It means that they wrote it in their private capacity, representing themselves, not the DI. It means that the book represents only the opinions of those particular fellows, not necessarily of other fellows, or even of the majority of fellows; and it certainly does not represent the institutional policy of the DI – which is what we were talking about. You denied that the institutional policy of the DI in 2005 was what it is in fact was, and you did it by appealing to a book which some DI fellows wrote, in their private capacity, for another publisher, in 1999. That’s a materially misleading representation of the situation. My description of the DI position on mandating ID in 2005 was accurate. Yours was an invention.
First, the book never mentions anything called “ID creationism”, so you’re filtering its words through your interpretive lens. Second, the book clearly distinguishes “intelligent design theory” from “creationism”, in section 6. The point of section 6 is that this distinction means that the Edwards ruling does not apply to ID theory – which means that, in principle, ID theory could be taught in science class without constitutional violation.
Does it follow that because ID theory can be taught constitutionally, that it must be mandated? I don’t see that. I think the point is that if it produces better science education (as the authors thought it would), that’s a legitimate secular goal. I think the book is encouraging school boards who are thinking of including some discussion of ID not to be afraid of doing so on legal grounds. In retrospect, that advice was not so great, since an actual court did not accept the distinction made in section 6. But it was a plausible distinction in 1999 and the authors had the right to point out the legal possibilities.
You’re distorting the situation.
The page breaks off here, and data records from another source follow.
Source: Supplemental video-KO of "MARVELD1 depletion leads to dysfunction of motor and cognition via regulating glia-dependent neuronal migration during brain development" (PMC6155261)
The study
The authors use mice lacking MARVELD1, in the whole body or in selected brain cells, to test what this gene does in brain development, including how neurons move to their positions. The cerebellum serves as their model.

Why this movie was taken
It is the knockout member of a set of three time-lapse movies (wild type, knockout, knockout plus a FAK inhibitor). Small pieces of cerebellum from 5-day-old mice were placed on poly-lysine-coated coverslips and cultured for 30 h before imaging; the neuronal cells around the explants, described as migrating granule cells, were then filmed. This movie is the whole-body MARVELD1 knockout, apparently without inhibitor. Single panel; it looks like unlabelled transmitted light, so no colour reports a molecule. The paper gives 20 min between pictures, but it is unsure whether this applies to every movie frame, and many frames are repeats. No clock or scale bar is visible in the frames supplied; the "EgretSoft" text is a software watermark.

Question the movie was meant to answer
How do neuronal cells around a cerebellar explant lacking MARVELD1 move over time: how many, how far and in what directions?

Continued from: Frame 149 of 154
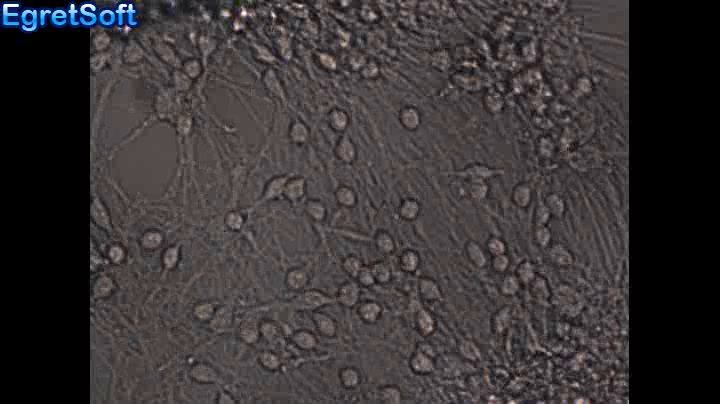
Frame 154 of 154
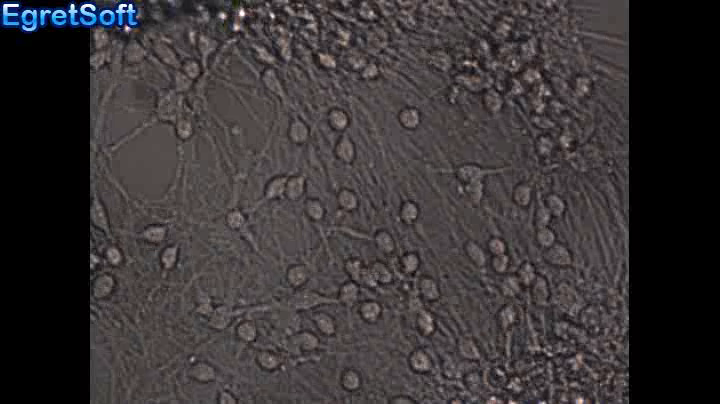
Knockout granule cells end the movie as they spent most of it, reshaping more than travelling, with one real picture change here. The sideways mover below the upper explant shifts less than half a cell length: its flat spindle becomes a compact, angular body with a long process still at each end, probably paused with both directions open. Its neighbour turns pale and irregular, either spreading or slipping partly beneath it.

In the outer mat, a round soma tapers almost in place, consistent with renewed polarity. Beside the lower explant, the irregular body becomes a clear oval with a process reaching toward the tissue, so degeneration is unlikely there. At the lower margin, one soma shrinks to a small, irregular body and another is lost, through flattening, death or defocus.

Without MARVELD1, these cells can polarize, move their somata and reverse. Most stay near their starting places, but at least two, the lower-margin runner and this sideways mover, covered about nine cell lengths in one general direction, with long pauses between steps. Whether that is more or less than normal, and whether FAK contributes, needs matched companion movies.

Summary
Granule cells migrate by polarizing, extending a leading process and then pulling the nucleus forward while adhesions turn over. In this knockout culture those steps came in bursts: a mover often paused and reshaped before its next step, as granule cells also do elsewhere [PMC5483635]. The movie holds 32 distinct pictures, about 10 h if each is 20 min apart, but that interval is uncertain, so I use frame numbers.

Outgrowth was already advanced at frame 1. Through frame 49, one cell slid down the fascicle from the upper explant while another climbed it the opposite way; they met near frame 29 and passed. From frames 19–29 to 114–121, a lower-margin cell travelled toward the lower explant, keeping its heading through several pauses until it disappeared. Over about the same period, another cell left the upper explant's edge, slipped past two neighbours, turned sideways (104–133), then reversed twice (139, 149) and ended with a process at each end. Most other somata changed shape reversibly but travelled little, and no mitosis was visible.

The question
This movie answers the question partly. Of about 40 somata I followed, roughly four in five stayed within one and a half cell lengths. About half a dozen clearly went farther: two made net journeys of about nine cell lengths, the fascicle descender about six before it spread, another cell below the branched cell about five, and a few others two to four. Single steps reached about two cell lengths, but in most pictures even these cells moved less than half a length. Directions were mixed: away from the upper explant, toward it, sideways, toward the lower explant, and back along the same track (139, 149). Uncertain timing, no scale bar, ambiguous identities and focus changes prevent reliable speeds. In the single wild-type field, 25 tracked somata stayed within about half a diameter of their relative positions, and with the FAK inhibitor only about three of 23 shifted by one to two diameters. These fields therefore give no sign that the knockout moves less, and suggest it may move more. One field each, with unmatched magnification and uncertain timing, cannot establish an effect of MARVELD1 or FAK.

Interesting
1. One soma kept a general heading for about nine cell lengths, then shuttled between opposite processes (frames 133–154). Retaining both ends may let traction switch quickly and cancel progress. Basket and stellate cells also sometimes reverse in the cerebellum [PMC5483635], so this could be an interneuron. I am confident of the reversals, less so of mechanism or identity. Label cell type, centrosome, actin and focal adhesions, and compare reversal rates with wild type.

2. The branched, probably glial cell repeatedly exchanged long arms for short spikes (frames 1, 49, 97) and moved about two cell lengths toward the fascicle, while the climbing soma crept on until it lay against it. It may tension fibres or attract neurons. The remodelling is clear; identity and influence are guesses. Label glial and neuronal markers, then ablate the cell or mix genotypes.

3. Contact had different outcomes: some somata slid past each other (frames 39, 79), while one mid-field pair stayed together from about frame 49 to 154. Cells may differ in adhesion or maturity. I am moderately sure of the difference. Track sparsely labelled cells, stain for cadherins and maturation markers, and perturb adhesion.

Behe etc. were not there advocating that school boards should mandate ID. They were there to defend the idea of the theory of intelligent design, as a non-Bible-based enterprise appropriate to be talked about in science class. Behe talked about flagella etc. Scott Minnich did the same. They were trying to make clear the distinction between ID and creationism. They were using the opportunity to generate some positive public awareness. It largely backfired. But their presence didn’t alter the DI’s steady rejection of the Dover Board’s policy.
Nothing in the Dover 4-paragraph statement referred to “ID Creationism” or endorsed it. The theory of intelligent design was mentioned. And as the rest of your post trails off in more ravings about “ID Creationism”, which neither Cooper nor Discovery urged Dover to teach, I’ll stop here.